* EXERCISE GOAL
Below are entries; copy exactly the lines from the one with "Source: Supplementary Movie 4" through the one with "Continued from: Frame 250, 41.1 s", both included, and leave out the rest.

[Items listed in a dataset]
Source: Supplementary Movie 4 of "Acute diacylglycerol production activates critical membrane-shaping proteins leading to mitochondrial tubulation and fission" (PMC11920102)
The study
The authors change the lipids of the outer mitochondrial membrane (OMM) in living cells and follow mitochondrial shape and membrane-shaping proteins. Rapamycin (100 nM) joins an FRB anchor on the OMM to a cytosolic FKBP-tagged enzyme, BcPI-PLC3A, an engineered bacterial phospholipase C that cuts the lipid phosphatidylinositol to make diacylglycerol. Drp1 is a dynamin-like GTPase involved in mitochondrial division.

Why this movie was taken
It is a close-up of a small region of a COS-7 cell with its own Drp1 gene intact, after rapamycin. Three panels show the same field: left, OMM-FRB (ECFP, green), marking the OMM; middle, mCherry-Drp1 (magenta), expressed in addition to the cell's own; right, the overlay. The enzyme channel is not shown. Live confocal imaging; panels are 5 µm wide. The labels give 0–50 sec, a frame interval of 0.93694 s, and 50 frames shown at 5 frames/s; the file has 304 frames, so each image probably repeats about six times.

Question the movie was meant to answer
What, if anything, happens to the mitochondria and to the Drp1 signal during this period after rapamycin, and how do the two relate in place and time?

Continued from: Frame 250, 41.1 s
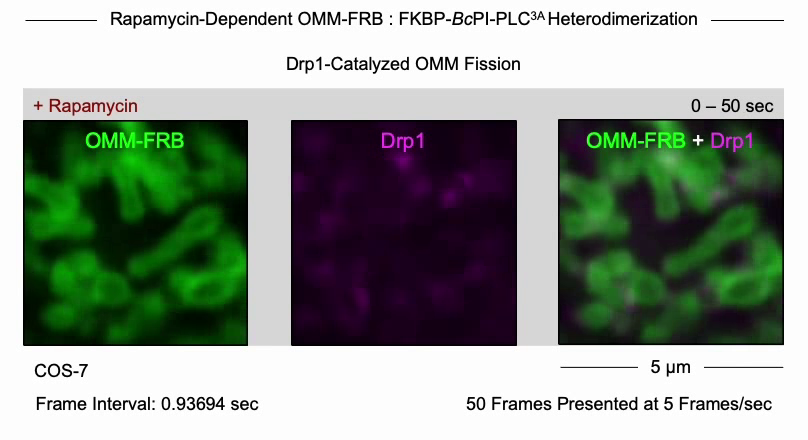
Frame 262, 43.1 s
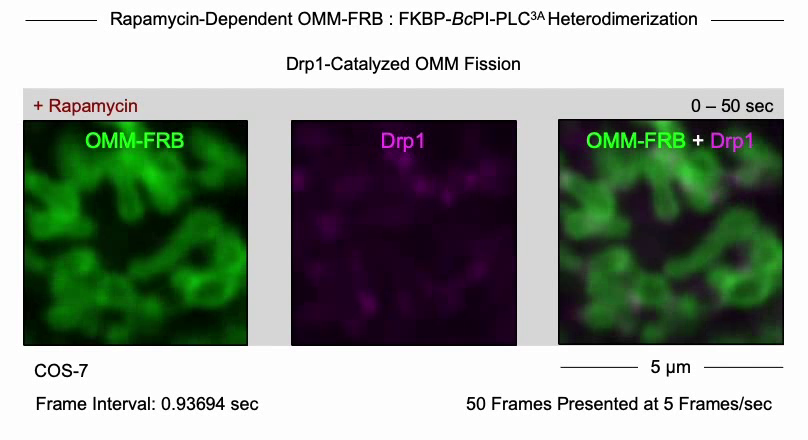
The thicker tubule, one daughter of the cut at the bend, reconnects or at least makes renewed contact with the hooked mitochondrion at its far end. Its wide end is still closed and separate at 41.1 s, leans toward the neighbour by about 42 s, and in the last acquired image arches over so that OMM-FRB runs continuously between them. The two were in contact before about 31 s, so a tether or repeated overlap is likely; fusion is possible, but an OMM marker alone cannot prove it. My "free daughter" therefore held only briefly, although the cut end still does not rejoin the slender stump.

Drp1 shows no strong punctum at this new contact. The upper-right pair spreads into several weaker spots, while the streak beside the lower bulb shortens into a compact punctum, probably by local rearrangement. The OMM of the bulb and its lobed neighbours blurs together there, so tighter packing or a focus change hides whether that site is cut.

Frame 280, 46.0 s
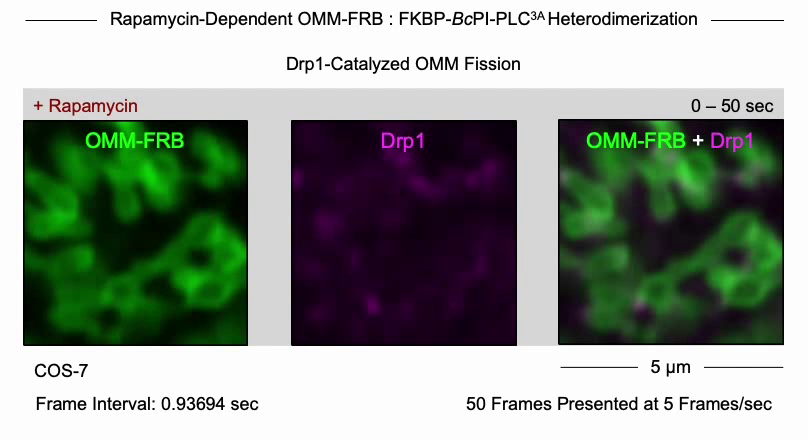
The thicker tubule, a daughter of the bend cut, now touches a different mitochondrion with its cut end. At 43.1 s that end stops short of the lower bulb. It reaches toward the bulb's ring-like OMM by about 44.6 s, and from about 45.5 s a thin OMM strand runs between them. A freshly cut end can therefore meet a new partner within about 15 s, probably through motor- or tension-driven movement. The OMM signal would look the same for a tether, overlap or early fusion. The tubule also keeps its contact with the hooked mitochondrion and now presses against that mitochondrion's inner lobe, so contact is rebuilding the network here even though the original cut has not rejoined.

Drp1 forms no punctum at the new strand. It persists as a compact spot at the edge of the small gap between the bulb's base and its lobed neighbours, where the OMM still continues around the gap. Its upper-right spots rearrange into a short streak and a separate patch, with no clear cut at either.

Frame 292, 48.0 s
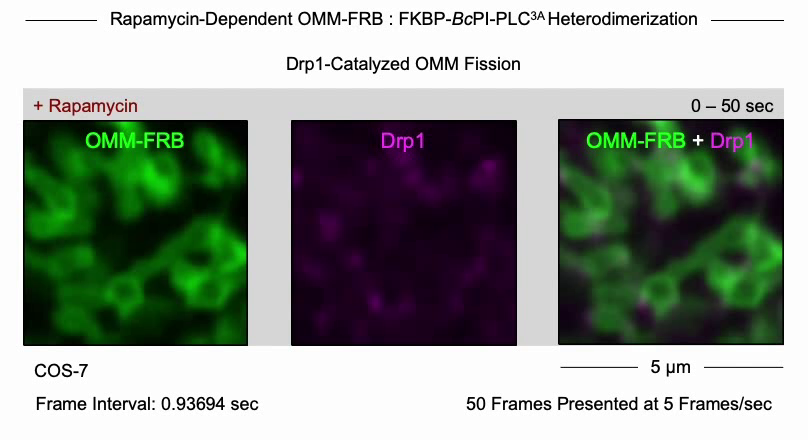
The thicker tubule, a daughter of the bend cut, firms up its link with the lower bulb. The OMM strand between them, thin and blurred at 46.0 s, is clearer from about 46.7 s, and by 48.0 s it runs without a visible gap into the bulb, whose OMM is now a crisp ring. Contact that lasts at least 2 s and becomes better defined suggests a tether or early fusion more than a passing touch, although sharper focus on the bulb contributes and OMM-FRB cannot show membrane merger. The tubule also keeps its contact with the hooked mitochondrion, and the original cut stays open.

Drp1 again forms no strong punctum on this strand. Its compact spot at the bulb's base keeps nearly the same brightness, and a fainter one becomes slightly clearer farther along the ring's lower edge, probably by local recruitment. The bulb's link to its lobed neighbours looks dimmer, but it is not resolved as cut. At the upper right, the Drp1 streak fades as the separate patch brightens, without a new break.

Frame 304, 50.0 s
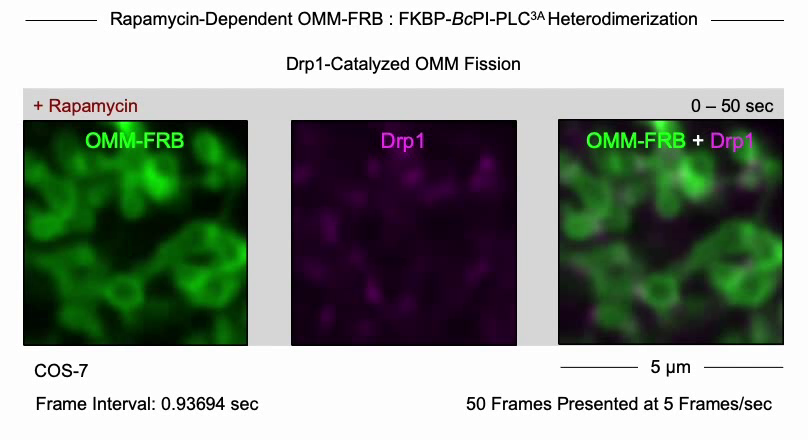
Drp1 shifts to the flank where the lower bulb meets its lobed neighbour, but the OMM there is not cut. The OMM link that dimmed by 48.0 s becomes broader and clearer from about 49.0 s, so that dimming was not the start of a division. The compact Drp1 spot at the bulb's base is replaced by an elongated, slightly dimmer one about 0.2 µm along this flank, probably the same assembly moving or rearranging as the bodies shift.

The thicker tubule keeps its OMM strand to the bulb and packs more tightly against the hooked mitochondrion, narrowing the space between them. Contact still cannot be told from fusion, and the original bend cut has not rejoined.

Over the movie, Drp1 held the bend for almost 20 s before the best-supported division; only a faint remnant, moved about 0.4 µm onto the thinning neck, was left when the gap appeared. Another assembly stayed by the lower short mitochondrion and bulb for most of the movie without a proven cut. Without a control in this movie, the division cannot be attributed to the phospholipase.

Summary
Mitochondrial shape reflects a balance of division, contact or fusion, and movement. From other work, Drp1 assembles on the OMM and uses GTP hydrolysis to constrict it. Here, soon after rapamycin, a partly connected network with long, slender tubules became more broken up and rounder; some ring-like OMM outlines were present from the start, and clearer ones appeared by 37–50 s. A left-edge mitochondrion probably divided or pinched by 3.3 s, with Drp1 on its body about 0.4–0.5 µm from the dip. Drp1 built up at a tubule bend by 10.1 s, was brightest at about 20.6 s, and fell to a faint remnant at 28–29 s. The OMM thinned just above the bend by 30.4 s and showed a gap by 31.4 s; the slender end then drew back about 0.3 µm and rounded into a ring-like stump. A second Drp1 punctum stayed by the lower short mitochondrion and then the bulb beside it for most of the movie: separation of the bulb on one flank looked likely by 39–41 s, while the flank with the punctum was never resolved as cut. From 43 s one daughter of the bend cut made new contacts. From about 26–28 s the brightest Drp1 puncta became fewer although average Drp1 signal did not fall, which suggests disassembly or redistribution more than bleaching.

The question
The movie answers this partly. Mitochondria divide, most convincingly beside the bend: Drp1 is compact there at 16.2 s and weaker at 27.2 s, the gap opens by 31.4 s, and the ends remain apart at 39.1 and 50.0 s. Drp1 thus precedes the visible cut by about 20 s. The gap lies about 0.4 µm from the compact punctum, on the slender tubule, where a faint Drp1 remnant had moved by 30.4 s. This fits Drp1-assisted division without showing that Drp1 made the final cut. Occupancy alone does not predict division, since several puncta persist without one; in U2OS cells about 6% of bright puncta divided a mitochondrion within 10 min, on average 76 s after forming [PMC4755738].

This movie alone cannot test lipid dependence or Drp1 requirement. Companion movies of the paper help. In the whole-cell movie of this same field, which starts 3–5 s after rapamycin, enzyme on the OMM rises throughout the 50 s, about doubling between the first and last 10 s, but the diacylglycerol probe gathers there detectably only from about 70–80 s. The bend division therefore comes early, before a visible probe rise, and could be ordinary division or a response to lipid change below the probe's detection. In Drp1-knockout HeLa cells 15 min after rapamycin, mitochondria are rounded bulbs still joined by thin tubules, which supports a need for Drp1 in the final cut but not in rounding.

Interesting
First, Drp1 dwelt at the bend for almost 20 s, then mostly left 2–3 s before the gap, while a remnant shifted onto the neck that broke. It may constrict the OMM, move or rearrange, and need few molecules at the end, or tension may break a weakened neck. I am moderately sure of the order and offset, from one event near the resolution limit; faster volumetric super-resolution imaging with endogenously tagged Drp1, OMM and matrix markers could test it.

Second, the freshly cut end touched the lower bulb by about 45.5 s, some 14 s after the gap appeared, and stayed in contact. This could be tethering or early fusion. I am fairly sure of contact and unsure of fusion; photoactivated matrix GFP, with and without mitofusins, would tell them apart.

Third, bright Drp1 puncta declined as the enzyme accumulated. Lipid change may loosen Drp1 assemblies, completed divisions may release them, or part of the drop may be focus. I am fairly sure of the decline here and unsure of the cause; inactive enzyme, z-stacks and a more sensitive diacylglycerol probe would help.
---
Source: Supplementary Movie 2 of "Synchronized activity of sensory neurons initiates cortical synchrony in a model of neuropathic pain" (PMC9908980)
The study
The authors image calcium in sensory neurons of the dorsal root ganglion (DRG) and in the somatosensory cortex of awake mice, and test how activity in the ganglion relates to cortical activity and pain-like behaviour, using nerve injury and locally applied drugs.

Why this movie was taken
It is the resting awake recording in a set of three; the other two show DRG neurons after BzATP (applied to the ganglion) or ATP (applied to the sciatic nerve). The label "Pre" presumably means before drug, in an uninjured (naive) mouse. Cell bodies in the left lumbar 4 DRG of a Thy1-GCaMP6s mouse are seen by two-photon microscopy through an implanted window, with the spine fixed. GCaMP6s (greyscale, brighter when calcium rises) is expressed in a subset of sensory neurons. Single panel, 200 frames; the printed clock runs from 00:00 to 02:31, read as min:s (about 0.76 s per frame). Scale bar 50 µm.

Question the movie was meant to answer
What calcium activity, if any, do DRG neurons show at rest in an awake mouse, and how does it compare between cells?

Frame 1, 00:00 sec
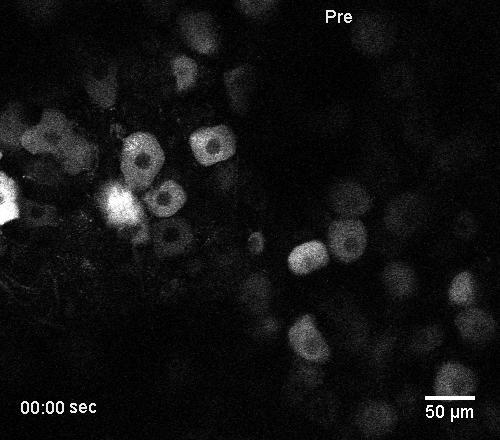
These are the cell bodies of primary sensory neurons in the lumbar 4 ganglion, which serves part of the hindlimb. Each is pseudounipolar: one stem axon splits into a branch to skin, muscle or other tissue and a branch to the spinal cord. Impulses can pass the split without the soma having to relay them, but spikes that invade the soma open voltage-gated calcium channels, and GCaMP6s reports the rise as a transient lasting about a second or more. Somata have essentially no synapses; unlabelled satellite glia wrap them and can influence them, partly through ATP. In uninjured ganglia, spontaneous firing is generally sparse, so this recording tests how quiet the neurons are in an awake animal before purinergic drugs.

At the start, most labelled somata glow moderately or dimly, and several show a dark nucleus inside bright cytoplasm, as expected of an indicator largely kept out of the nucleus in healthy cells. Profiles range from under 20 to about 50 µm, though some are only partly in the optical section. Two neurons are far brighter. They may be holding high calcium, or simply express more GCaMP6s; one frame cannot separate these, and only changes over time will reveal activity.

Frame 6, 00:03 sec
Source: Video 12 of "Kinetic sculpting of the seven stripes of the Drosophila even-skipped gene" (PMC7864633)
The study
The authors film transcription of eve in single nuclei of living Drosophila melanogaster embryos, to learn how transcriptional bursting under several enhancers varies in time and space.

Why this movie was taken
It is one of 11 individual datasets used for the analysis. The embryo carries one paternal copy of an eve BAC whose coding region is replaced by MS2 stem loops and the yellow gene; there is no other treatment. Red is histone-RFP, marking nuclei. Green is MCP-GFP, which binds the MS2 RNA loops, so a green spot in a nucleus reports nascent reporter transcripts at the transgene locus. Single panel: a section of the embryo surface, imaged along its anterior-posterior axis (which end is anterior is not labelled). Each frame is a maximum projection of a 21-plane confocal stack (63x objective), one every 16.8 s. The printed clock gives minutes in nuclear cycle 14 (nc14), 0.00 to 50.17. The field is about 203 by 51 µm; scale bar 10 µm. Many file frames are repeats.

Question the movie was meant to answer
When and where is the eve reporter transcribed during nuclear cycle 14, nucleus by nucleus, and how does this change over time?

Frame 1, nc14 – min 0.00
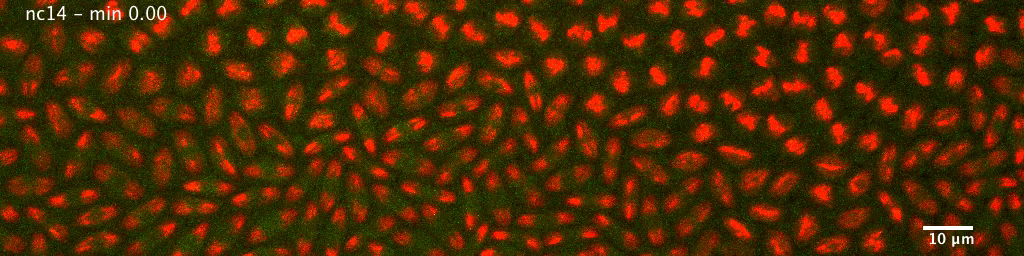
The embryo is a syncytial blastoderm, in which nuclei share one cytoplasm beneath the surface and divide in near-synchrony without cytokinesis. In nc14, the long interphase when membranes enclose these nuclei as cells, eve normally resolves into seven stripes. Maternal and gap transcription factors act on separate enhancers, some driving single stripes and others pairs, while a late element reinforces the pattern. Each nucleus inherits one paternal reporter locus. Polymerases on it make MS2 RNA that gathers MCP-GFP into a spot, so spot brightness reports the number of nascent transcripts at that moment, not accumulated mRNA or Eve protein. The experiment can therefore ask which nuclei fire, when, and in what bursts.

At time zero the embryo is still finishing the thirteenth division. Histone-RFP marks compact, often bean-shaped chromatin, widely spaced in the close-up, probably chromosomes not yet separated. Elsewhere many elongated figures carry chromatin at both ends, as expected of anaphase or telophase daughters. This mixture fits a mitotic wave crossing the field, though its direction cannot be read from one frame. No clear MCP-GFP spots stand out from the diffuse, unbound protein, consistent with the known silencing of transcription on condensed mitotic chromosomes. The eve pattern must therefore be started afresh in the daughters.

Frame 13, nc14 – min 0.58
---
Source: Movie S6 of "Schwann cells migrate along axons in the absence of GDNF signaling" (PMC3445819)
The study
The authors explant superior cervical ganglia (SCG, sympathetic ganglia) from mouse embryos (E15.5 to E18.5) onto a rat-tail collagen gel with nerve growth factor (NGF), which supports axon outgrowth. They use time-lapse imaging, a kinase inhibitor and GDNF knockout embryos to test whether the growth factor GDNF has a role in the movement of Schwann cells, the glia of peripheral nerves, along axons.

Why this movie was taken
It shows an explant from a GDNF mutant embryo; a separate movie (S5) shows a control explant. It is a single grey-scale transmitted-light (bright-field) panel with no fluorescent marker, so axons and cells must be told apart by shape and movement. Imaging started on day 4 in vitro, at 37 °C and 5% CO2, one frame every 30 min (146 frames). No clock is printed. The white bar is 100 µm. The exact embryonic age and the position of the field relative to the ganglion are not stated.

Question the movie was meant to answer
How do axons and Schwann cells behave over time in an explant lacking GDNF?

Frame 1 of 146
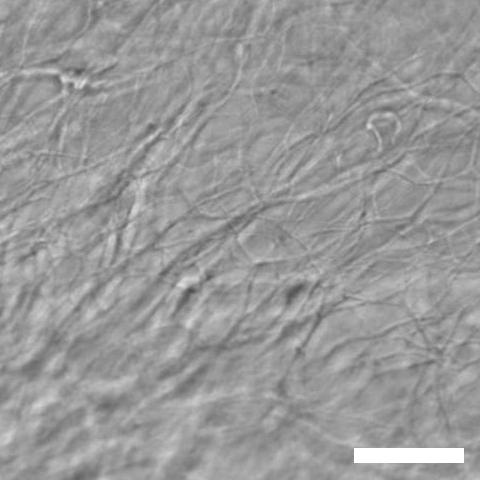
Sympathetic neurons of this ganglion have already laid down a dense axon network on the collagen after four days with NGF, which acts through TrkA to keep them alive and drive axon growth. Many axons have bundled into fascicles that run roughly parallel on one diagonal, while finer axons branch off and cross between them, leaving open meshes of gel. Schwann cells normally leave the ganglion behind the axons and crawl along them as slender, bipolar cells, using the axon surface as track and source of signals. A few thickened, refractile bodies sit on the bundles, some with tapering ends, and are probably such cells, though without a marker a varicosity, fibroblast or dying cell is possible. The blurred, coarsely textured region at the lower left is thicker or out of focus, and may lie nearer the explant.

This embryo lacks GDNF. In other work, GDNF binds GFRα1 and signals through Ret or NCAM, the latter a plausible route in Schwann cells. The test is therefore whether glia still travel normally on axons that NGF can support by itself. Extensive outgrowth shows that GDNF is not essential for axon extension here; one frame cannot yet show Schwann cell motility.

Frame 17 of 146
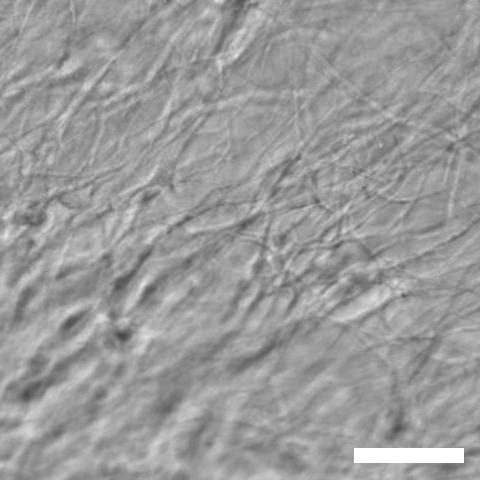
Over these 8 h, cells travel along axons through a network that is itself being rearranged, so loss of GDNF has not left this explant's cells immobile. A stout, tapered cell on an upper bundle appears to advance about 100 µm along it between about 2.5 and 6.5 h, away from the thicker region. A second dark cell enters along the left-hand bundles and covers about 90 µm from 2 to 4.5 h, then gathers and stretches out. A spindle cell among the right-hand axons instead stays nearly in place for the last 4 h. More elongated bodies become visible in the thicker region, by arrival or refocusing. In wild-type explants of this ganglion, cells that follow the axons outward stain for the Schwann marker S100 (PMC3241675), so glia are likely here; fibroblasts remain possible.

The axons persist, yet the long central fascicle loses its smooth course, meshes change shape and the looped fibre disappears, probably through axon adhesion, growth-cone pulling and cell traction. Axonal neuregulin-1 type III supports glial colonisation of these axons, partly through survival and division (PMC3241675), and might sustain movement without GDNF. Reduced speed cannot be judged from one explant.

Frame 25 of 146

* YOUR SOLUTION
Source: Supplementary Movie 4 of "Acute diacylglycerol production activates critical membrane-shaping proteins leading to mitochondrial tubulation and fission" (PMC11920102)
The study
The authors change the lipids of the outer mitochondrial membrane (OMM) in living cells and follow mitochondrial shape and membrane-shaping proteins. Rapamycin (100 nM) joins an FRB anchor on the OMM to a cytosolic FKBP-tagged enzyme, BcPI-PLC3A, an engineered bacterial phospholipase C that cuts the lipid phosphatidylinositol to make diacylglycerol. Drp1 is a dynamin-like GTPase involved in mitochondrial division.

Why this movie was taken
It is a close-up of a small region of a COS-7 cell with its own Drp1 gene intact, after rapamycin. Three panels show the same field: left, OMM-FRB (ECFP, green), marking the OMM; middle, mCherry-Drp1 (magenta), expressed in addition to the cell's own; right, the overlay. The enzyme channel is not shown. Live confocal imaging; panels are 5 µm wide. The labels give 0–50 sec, a frame interval of 0.93694 s, and 50 frames shown at 5 frames/s; the file has 304 frames, so each image probably repeats about six times.

Question the movie was meant to answer
What, if anything, happens to the mitochondria and to the Drp1 signal during this period after rapamycin, and how do the two relate in place and time?

Continued from: Frame 250, 41.1 s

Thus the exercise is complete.